◆ Stored dataset items ◆

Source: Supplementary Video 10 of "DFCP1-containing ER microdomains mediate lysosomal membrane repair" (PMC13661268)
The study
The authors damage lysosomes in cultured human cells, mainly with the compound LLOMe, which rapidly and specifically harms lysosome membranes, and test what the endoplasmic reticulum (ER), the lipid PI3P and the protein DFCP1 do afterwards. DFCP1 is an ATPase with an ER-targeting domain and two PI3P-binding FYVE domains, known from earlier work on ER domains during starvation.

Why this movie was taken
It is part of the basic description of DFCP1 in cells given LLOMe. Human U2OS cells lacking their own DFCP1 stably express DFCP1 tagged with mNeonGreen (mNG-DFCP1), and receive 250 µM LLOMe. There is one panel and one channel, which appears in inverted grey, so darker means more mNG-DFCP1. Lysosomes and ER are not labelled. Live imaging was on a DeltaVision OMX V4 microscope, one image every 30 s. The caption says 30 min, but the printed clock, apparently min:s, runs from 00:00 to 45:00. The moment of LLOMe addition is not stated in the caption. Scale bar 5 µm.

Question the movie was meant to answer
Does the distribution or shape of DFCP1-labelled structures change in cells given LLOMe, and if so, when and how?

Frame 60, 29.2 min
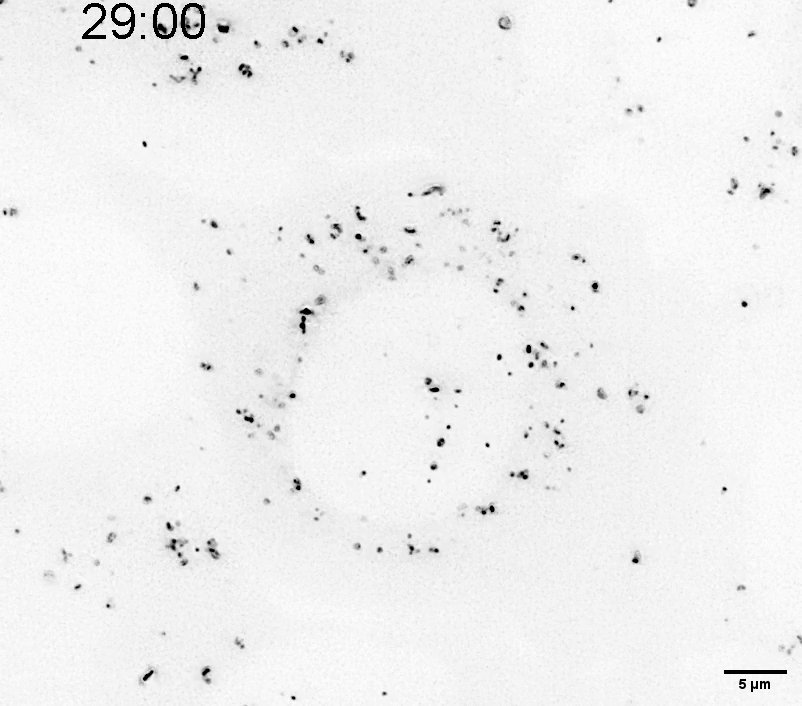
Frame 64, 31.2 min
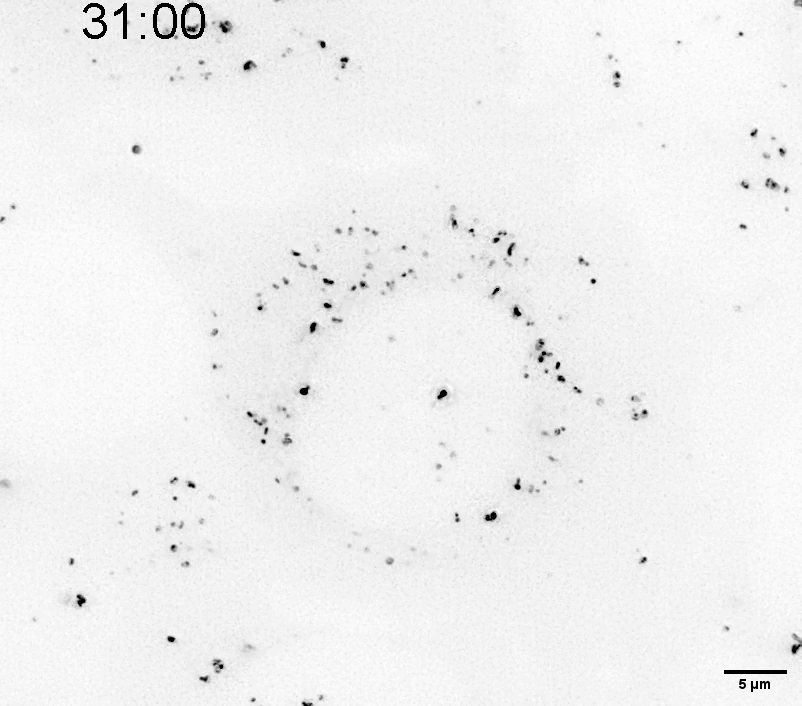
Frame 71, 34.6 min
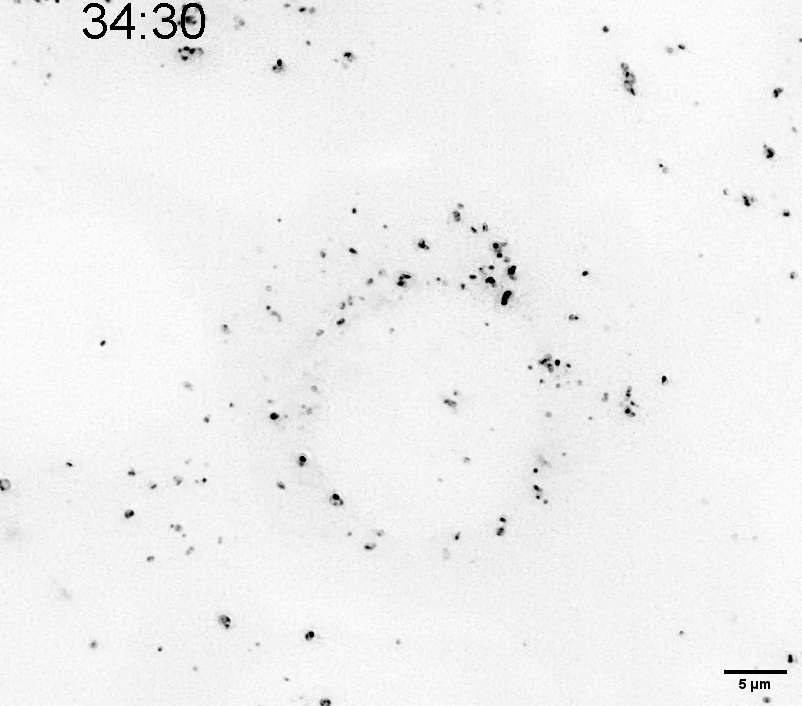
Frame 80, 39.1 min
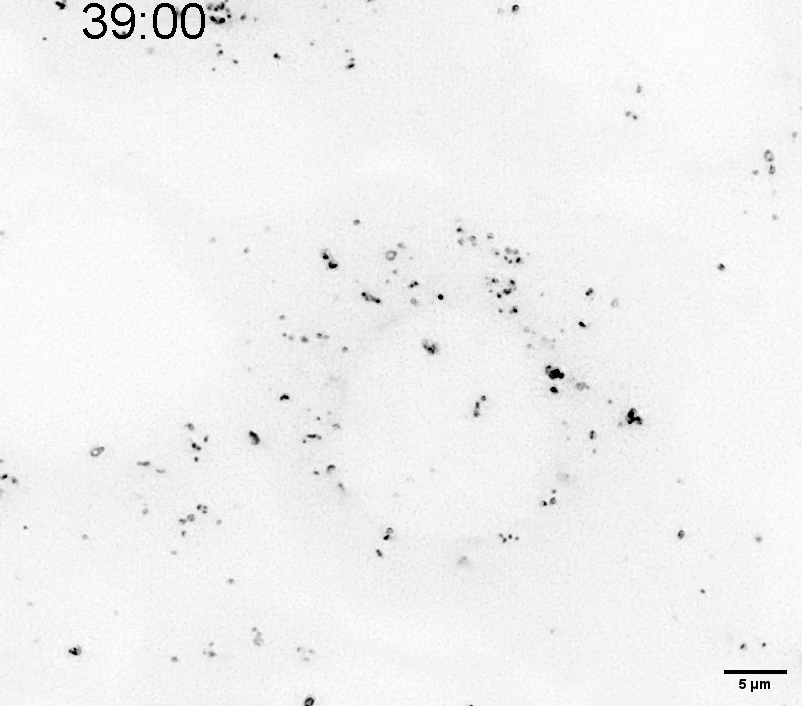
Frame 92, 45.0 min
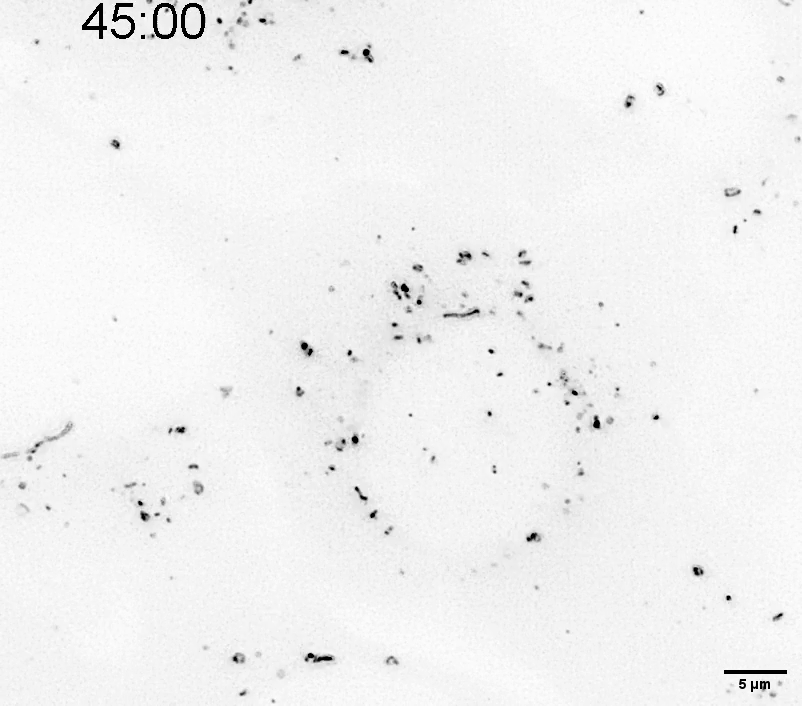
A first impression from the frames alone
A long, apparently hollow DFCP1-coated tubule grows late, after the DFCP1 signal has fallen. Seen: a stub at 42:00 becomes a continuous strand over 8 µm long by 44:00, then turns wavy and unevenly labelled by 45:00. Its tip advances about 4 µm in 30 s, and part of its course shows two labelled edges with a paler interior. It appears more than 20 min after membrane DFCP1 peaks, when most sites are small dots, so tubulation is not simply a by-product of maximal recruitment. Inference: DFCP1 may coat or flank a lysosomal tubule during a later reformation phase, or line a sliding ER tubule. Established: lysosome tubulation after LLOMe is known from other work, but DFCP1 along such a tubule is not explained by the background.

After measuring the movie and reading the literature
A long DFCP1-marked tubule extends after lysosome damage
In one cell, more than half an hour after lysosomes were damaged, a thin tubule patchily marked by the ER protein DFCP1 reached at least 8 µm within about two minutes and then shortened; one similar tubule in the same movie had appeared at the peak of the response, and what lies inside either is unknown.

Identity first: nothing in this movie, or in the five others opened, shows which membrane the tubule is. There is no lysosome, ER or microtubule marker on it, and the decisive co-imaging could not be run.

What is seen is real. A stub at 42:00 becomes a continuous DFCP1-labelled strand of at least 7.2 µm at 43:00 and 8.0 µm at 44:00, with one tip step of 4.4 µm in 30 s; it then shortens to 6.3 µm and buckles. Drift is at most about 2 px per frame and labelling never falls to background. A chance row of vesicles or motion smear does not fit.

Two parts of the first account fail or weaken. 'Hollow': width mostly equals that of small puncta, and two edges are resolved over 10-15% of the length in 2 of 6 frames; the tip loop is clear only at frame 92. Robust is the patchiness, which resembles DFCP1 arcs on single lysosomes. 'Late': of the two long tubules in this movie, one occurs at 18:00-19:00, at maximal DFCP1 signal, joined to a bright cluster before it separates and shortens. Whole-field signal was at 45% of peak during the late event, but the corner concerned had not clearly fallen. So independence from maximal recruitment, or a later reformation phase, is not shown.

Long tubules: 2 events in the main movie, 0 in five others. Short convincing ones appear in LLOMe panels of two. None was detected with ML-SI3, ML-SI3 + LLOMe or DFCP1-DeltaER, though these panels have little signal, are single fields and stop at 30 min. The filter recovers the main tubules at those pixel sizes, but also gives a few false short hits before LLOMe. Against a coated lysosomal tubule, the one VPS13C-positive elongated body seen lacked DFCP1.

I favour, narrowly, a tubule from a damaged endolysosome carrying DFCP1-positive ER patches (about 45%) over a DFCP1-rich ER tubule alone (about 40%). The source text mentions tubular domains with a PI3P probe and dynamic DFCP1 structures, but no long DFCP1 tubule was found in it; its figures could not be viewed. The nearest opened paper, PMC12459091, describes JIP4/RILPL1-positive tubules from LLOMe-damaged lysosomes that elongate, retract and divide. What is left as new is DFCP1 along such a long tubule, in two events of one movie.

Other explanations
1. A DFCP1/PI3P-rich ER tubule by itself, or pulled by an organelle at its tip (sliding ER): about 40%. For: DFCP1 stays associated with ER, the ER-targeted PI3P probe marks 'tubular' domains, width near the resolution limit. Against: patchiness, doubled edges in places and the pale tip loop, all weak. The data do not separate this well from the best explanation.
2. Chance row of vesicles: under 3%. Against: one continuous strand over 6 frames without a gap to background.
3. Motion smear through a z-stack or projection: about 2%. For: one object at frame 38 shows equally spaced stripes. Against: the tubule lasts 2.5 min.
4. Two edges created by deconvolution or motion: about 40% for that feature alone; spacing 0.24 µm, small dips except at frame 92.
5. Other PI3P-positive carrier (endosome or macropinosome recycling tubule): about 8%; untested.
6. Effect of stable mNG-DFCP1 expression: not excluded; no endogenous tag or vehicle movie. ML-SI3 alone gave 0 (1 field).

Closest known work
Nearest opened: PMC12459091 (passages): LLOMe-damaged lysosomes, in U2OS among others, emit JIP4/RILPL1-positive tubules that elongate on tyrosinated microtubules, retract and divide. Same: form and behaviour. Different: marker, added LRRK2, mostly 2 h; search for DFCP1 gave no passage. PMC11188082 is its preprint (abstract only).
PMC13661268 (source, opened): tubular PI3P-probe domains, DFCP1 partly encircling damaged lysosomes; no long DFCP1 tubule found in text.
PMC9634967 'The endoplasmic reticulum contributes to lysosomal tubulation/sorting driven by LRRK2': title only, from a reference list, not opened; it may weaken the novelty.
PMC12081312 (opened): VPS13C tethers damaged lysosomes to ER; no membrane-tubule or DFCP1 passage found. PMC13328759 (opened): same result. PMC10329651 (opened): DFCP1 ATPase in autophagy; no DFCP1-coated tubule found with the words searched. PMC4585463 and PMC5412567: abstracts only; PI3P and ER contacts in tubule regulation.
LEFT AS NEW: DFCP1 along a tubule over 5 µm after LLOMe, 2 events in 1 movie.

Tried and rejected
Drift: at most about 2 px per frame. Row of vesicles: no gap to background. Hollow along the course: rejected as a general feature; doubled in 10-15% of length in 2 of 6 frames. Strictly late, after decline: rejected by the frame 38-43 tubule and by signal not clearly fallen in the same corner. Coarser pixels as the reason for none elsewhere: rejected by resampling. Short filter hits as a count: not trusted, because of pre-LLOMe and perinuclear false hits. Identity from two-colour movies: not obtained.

---

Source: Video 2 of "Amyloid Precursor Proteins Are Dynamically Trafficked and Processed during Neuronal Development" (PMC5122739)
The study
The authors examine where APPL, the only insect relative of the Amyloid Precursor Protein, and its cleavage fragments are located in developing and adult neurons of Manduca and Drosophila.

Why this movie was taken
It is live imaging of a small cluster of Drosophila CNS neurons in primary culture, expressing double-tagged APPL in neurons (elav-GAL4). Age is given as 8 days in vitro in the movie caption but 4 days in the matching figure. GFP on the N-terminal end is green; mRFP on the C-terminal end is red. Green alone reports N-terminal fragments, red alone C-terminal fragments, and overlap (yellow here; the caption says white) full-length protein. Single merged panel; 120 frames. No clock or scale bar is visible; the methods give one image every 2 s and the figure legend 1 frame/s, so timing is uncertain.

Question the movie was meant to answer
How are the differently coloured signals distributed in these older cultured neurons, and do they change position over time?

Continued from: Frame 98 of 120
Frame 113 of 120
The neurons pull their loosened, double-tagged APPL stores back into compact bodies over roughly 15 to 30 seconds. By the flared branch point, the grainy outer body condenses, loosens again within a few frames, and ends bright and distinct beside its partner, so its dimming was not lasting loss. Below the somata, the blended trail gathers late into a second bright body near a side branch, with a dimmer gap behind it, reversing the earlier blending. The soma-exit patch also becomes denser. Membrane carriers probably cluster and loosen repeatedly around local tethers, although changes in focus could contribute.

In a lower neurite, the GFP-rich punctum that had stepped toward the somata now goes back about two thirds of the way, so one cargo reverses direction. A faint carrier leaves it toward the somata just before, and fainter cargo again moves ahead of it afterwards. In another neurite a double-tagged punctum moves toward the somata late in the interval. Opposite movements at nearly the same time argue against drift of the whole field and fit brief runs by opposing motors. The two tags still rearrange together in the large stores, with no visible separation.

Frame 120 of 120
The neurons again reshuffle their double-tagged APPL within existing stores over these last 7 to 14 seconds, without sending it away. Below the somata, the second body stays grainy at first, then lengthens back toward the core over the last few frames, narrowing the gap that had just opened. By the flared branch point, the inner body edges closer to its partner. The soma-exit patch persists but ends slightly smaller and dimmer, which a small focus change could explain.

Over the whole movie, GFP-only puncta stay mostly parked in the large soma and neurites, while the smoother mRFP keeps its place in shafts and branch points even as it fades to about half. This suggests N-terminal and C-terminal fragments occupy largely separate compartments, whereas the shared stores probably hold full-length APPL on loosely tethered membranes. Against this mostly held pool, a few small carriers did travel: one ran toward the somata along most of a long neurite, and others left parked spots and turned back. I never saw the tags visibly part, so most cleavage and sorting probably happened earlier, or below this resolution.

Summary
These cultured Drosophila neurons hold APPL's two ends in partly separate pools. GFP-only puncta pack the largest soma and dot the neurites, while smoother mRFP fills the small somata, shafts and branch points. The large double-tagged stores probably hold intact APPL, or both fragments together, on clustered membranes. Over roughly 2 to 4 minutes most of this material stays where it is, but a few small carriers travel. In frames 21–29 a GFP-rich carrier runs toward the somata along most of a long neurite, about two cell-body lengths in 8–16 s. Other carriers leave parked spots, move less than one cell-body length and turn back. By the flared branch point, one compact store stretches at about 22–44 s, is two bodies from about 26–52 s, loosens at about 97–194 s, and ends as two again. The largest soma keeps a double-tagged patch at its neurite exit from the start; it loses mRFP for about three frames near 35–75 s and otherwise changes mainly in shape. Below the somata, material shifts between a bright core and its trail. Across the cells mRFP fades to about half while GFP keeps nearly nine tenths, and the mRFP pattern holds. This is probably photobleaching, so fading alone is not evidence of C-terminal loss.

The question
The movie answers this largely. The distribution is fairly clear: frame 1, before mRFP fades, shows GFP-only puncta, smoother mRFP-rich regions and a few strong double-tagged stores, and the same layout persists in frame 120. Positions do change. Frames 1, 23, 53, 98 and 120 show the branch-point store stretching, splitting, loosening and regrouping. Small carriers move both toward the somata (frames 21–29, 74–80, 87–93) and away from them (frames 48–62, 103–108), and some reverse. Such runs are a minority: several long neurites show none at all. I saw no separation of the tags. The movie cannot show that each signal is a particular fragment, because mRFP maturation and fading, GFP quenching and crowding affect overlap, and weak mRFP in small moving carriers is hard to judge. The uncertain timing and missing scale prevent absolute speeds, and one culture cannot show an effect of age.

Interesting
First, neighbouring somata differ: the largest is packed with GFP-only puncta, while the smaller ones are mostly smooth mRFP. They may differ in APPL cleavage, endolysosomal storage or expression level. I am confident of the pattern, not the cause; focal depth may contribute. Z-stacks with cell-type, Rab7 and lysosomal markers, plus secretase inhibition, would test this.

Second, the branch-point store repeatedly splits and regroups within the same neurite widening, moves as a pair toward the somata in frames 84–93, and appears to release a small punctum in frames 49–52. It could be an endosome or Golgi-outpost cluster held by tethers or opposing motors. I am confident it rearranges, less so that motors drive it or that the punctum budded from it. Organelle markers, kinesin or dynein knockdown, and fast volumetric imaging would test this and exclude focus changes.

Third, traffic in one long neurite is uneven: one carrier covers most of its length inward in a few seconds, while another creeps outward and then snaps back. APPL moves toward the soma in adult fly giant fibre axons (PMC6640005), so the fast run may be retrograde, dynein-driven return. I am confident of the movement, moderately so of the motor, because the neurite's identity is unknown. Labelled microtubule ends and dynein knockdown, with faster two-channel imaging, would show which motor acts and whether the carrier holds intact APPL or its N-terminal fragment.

==

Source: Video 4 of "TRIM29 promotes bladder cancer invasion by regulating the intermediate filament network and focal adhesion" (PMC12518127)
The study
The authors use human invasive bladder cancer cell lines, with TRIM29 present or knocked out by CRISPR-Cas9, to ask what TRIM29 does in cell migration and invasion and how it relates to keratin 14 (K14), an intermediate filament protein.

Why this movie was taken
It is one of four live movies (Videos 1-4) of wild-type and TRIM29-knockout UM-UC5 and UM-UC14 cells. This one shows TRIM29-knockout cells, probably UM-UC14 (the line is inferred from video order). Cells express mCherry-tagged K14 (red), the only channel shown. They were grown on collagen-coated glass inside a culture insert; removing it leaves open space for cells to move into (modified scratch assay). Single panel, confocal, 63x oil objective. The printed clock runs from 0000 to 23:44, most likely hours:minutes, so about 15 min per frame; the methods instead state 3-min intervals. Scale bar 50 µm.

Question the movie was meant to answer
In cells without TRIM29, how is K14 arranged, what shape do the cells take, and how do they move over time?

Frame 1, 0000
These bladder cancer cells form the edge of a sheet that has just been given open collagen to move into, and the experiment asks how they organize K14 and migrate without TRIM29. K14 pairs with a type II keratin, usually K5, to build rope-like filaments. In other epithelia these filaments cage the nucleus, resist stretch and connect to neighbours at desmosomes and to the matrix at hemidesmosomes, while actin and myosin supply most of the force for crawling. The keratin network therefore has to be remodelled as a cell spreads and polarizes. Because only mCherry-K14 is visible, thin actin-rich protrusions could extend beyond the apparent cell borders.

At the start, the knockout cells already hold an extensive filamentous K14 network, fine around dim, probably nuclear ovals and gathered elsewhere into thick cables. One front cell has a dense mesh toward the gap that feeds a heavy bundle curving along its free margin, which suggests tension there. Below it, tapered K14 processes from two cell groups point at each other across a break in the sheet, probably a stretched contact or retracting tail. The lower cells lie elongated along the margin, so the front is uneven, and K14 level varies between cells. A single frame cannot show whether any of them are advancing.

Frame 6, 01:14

◆ Aim of the exercise ◆
Show all lines in the entries above where the word "says" appears.

◆ Response below ◆
It is part of the basic description of DFCP1 in cells given LLOMe. Human U2OS cells lacking their own DFCP1 stably express DFCP1 tagged with mNeonGreen (mNG-DFCP1), and receive 250 µM LLOMe. There is one panel and one channel, which appears in inverted grey, so darker means more mNG-DFCP1. Lysosomes and ER are not labelled. Live imaging was on a DeltaVision OMX V4 microscope, one image every 30 s. The caption says 30 min, but the printed clock, apparently min:s, runs from 00:00 to 45:00. The moment of LLOMe addition is not stated in the caption. Scale bar 5 µm.
It is live imaging of a small cluster of Drosophila CNS neurons in primary culture, expressing double-tagged APPL in neurons (elav-GAL4). Age is given as 8 days in vitro in the movie caption but 4 days in the matching figure. GFP on the N-terminal end is green; mRFP on the C-terminal end is red. Green alone reports N-terminal fragments, red alone C-terminal fragments, and overlap (yellow here; the caption says white) full-length protein. Single merged panel; 120 frames. No clock or scale bar is visible; the methods give one image every 2 s and the figure legend 1 frame/s, so timing is uncertain.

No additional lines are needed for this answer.